Being cynical, I suspect the UEE know full-well what voters like me want to hear and to read.  So why their invisibility in the UK’s mass media?

The Financial Times

The Financial Times refers to a “hard-headed calculation”.  I’m not sure how one can calculate anything when some of the variables are themselves undefinable (and therefore incalculable).  Sounds like guesswork to me.

Nevertheless, the Financial Times has hit two greasy nails squarely on the head.  A European Union can only work by pooling sovereignty and comprising one’s own interest in the name of solidarity.  Nail one.  But the European Union has flaws.  Nail two.

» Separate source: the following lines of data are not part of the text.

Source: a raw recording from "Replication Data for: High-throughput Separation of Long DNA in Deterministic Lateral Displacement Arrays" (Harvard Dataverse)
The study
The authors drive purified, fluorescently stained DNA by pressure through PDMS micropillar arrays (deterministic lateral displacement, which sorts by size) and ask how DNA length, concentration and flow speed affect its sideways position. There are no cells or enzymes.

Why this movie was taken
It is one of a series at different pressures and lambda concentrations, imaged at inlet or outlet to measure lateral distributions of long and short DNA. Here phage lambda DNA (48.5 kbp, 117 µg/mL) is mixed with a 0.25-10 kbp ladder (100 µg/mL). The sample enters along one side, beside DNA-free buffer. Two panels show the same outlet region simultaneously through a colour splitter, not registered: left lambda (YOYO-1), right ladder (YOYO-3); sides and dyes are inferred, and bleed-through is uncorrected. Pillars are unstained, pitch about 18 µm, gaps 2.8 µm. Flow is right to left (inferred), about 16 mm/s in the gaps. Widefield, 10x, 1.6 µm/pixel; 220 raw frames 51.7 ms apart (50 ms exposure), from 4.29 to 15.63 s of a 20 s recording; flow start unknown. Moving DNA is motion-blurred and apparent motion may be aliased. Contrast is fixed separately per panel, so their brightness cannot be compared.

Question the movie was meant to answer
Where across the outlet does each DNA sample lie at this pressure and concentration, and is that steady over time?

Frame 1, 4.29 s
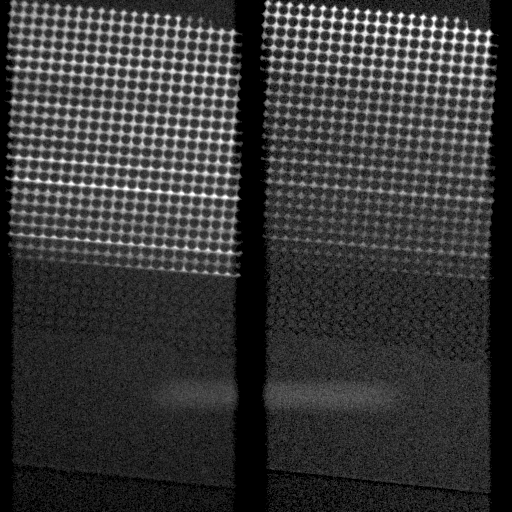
Two sets of purified DNA are being pushed through a forest of unstained pillars, with only flow, collisions and the molecules' own elasticity acting on them. In this kind of sorter, small objects normally weave between pillars with the average flow, while objects above a critical size are bumped along the tilted rows. DNA complicates that rule: a long coil can stretch under shear, and at this concentration lambda coils probably overlap, so neighbours may deflect or entangle one another. The experiment asks where lambda and the short ladder leave the array, and whether those positions hold.

At this moment lambda already occupies a broad band, from the upper edge of the array across more than twenty rows, ending abruptly beside dark, apparently DNA-free lanes. Within the band it is unevenly shared, with a few lanes carrying much more lambda along the rows, and the outermost lanes dim downstream. The ladder is densest near the upper edge and thins across the array, as expected if that is the sample side and short fragments are displaced little. Its faint outer lanes match lambda's brightest, so they may be bleed-through. One exposure averages molecules crossing the whole view, so conformation and steadiness remain unknown.

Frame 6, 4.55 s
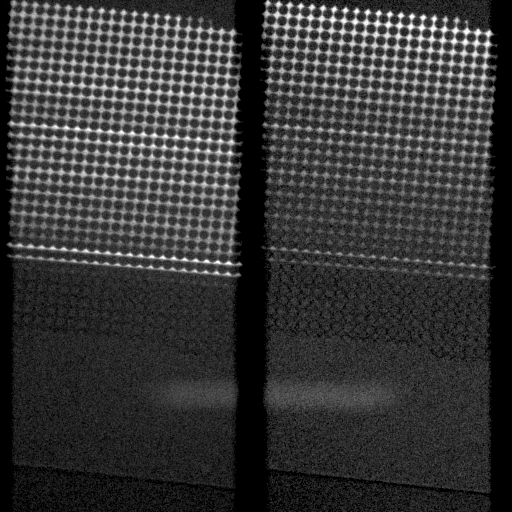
Lambda is not held in fixed lanes. It keeps the same overall band, but the rows carrying most of it change within a few exposures. The strong mid-band lanes fade by 4.45 s, and at 4.50 s a different lane nearer the sample side lights up along the whole view. At the outer edge, the dominant lane switches one row outward at 4.45 s, then it and its outermost neighbour strengthen and stay lit to 4.55 s, so the dim downstream end there was transient.

At this speed molecules probably cross the view within an exposure or two, so lanes lasting longer are streams of successive molecules, and their switching is probably set upstream. Crowded, stretched coils may interact elastically and destabilise the flow, as reported for concentrated DNA in pillar arrays, but uneven supply could also contribute.

The ladder's broad gradient barely changes. Its faint lines move with lambda's new bright lanes, which strengthens the case for bleed-through, though shared transport remains possible.

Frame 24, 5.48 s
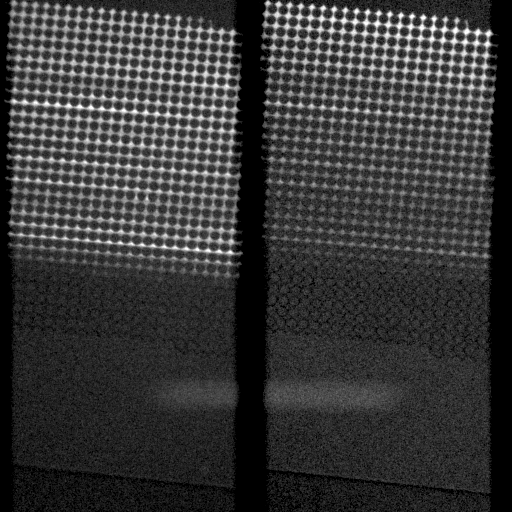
Lambda keeps reshuffling among rows inside a band whose overall position holds. Its heavy outer stream persists at 4.70 s, but by 4.86 s the edge rows have dimmed and a mid-band row carries the strongest stream. The outer stream is back in its old row by 4.97 s and again at about 5.2 s, then moves one row nearer the sample side by 5.33 s. There it weakens briefly and is strong again at 5.48 s, with only dim rows beyond it. The outer limit thus wavers by a row or two both ways, with no steady drift.

Each strong stream keeps to one row across the view, so the switching is probably decided upstream. It does not by itself show bumping: the view spans only about twenty pillars, and with a row shift of 1/50 unbumped DNA would mostly stay in its row too.

Ladder and lambda enter as one mixture, total lambda varies by only about 3%, and the ladder's broad gradient barely changes, which argues against large swings in sample supply. Elastic interactions among crowded, stretched coils become more likely, though clumped lambda entering unevenly is not excluded. The ladder's faint lines follow lambda's bright rows, by bleed-through or by real DNA or dye travelling with lambda.

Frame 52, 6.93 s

And those flaws - which have been there, largely unreformed, since before 1971 - are rather the point, hence why the Financial Times has no credibility in my eyes.  The flaws in the European Union are many, but the most dangerous flaws of all are the twin expensive and unaffordable policy choices of welfare schemes and social models of employment (“jam-on-credit for me today, jam-on-credit for me tomorrow, the kids can pay the bills when they’ve grown up, oh dear they can’t get jobs because we’ve made employment impossibly expensive, never mind, let’s carry on regardless”).  Combining this with the disjointed and ideological policies of Schengen and the Eurozone, and we end up with a substantially unreformable mess.  This is the European Union that we’ve ended up with, because the demagogues who started this European Union thing couldn’t be bothered to do the groundwork right.

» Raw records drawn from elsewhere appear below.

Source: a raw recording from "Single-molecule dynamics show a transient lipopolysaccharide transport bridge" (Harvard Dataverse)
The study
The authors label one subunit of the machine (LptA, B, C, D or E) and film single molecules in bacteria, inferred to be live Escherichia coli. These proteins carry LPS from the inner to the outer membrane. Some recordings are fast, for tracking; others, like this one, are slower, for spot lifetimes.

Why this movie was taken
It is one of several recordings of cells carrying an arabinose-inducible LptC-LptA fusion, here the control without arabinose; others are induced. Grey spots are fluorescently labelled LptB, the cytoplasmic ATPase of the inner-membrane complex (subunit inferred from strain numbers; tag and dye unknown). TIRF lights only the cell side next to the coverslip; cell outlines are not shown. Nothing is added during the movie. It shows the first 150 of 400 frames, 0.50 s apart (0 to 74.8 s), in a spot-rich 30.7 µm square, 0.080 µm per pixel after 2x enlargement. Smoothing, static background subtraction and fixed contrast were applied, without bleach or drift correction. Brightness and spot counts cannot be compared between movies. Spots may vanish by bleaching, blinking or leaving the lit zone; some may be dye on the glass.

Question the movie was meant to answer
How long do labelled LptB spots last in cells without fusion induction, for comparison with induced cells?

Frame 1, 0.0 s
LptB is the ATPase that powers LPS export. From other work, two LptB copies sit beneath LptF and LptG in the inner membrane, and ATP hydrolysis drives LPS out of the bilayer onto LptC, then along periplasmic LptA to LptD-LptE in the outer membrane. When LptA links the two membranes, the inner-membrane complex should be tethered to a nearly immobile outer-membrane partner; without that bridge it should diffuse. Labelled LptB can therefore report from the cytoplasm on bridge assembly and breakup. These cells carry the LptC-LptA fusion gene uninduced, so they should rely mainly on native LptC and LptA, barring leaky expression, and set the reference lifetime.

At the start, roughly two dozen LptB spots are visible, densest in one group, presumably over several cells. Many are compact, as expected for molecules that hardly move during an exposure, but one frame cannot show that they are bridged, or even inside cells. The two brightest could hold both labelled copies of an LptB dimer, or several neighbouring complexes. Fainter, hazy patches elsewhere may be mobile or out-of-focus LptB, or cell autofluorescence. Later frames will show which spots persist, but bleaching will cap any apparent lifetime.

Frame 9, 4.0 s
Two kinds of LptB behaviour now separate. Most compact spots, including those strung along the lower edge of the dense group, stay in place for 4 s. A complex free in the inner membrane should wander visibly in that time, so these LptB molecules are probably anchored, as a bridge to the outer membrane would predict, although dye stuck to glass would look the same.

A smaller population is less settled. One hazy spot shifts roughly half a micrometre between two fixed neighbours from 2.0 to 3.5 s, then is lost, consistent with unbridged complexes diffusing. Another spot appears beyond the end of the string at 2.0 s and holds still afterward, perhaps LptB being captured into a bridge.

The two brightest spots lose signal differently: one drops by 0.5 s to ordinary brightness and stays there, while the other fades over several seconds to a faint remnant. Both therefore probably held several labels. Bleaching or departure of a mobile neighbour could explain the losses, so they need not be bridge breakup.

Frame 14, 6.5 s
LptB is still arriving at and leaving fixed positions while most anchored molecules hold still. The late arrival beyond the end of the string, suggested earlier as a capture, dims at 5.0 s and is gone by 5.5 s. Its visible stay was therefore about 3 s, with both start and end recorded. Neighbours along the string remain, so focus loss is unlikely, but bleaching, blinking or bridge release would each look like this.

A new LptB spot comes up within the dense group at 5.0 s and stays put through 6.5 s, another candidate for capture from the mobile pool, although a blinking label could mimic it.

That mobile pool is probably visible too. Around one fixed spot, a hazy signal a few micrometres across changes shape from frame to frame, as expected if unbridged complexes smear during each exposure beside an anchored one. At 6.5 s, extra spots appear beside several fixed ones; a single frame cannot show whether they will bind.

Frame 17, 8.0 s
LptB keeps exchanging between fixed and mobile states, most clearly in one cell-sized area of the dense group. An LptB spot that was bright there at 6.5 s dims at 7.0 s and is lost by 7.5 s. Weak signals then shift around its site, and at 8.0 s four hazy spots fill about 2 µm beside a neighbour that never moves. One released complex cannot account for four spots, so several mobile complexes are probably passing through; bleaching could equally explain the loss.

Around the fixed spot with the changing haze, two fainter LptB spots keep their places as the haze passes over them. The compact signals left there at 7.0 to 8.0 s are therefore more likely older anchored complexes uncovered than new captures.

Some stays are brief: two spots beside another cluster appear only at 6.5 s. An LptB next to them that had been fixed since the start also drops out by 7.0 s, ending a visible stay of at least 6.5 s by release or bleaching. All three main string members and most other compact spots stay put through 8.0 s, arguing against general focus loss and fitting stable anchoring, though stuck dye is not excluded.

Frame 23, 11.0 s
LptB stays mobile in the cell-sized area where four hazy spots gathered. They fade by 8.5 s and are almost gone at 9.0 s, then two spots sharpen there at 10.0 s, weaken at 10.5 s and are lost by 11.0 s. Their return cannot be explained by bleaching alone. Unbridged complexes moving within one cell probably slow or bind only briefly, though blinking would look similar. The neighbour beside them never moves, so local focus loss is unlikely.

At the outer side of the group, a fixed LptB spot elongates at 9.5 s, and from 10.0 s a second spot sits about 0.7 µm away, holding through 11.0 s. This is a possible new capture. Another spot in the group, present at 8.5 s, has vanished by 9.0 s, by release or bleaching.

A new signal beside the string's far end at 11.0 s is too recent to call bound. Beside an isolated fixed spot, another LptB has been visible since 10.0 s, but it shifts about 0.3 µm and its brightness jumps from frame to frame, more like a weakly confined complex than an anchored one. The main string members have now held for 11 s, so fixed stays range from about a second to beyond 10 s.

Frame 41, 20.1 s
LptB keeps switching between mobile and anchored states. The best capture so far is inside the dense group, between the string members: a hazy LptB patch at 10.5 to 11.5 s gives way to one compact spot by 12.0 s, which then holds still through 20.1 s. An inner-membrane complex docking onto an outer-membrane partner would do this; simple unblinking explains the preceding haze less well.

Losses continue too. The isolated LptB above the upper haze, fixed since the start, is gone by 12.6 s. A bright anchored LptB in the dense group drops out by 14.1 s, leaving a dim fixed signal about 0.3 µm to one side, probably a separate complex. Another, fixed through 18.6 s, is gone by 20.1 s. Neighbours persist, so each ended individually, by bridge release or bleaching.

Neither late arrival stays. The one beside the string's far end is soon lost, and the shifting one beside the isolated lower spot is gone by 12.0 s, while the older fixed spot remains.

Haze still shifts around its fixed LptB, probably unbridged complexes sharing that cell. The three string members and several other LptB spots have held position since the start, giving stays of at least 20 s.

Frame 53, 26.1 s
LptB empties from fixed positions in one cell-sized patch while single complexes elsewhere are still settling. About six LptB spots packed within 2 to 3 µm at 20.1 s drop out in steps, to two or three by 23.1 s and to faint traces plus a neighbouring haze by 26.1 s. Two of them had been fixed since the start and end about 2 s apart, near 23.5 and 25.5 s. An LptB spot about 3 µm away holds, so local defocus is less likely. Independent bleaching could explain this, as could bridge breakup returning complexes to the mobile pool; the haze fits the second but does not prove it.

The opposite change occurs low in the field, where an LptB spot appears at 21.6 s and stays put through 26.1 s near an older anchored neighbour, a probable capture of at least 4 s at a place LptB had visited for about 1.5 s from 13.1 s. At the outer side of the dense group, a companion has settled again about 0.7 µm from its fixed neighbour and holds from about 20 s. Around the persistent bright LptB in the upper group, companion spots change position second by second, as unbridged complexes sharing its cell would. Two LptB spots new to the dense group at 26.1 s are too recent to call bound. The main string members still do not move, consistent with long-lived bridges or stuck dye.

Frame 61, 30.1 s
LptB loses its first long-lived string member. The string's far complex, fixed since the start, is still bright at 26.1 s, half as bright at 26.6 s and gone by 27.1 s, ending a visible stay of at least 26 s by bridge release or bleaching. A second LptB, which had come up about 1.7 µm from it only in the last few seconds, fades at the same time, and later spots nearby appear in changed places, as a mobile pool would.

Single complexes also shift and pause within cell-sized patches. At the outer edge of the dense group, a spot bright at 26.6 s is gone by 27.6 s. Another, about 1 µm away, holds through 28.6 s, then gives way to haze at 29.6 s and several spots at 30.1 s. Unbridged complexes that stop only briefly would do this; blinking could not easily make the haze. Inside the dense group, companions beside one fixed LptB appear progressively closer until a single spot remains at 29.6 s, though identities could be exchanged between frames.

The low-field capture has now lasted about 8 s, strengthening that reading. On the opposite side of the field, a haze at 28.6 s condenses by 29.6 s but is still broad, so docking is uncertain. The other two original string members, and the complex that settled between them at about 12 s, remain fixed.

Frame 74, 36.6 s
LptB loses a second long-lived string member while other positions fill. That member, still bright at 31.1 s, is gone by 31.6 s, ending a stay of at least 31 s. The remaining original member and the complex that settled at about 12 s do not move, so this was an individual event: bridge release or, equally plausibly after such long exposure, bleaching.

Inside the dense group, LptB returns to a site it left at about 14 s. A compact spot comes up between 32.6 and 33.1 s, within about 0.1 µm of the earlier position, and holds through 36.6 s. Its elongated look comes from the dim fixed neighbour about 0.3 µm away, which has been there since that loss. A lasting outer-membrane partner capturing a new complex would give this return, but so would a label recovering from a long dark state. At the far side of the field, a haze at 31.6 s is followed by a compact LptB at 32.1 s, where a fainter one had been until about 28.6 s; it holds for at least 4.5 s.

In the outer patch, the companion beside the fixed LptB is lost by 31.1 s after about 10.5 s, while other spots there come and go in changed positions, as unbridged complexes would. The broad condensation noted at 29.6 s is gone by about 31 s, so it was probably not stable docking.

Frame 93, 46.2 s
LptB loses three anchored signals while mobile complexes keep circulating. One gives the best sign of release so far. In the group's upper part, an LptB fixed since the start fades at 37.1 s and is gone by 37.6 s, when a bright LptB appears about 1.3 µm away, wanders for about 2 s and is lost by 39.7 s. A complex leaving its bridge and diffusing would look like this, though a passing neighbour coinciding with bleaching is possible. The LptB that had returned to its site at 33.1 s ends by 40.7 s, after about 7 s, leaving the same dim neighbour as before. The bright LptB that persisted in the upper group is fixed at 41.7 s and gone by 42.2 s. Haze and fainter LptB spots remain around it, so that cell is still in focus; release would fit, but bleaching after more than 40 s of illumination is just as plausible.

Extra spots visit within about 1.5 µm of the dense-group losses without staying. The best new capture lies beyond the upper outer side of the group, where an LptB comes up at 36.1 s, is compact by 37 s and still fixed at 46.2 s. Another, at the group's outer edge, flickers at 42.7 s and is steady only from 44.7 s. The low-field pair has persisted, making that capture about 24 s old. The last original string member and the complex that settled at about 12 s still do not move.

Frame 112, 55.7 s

So, to me, the FT seems to be saying that, yes, we are in pain from repeatedly headbutting the wall of Fortress Europe (the outside wall apparently being ‘at the heart of Europe’), so the best solution is to keep on headbutting the wall because, one day, it might yield a different result.  Credibility?

The Economist

I have tried to find an article on the Economist’s website that makes the case for Europe as it is, but I can’t find one.

To be honest, I’m rendered nearly speechless.

Of all the publications… of all the publications…!!!!

Book review: the Case for the European Union

For me, the book review’s paragraph above pretty much says it all.

The case in favour of the European Union today, like that of the European Economic Community in 1970, is devoid of sufficient evidence to justify the ideology in favour of any such European Union, let alone a federalist one.

It seems to be a common theme for the EurIn crowd: where is the evidence to support your ideology?  Join the dots for us.  Make sense.  Make it relevant to us taxpayers.

An alternative perspective: The Rethink Institute of Washington re Turkey

I loved this paper, because it is so completely and utterly different from anything else written about Europe!

Whilst I am sympathetic to its message, and fully endorse its strong belief in the strictly secular state (in spite of bombing campaigns by fundamentalist terrorists to blackmail us into believing otherwise), I have too many doubts about how the author understands the European Union.  The author describes a European Union which I don’t really recognise: to appear to accept religious differences is one thing, but European Union policy choices show otherwise (especially EU inactivity relating to Bosnia in the 1990s).

And how ready Turkey might warm to the prospect of having the social model of employment, welfarism and the Eurozone shoved down its throat as a condition of membership is something I’d be particularly keen to see… but at a long, long distance.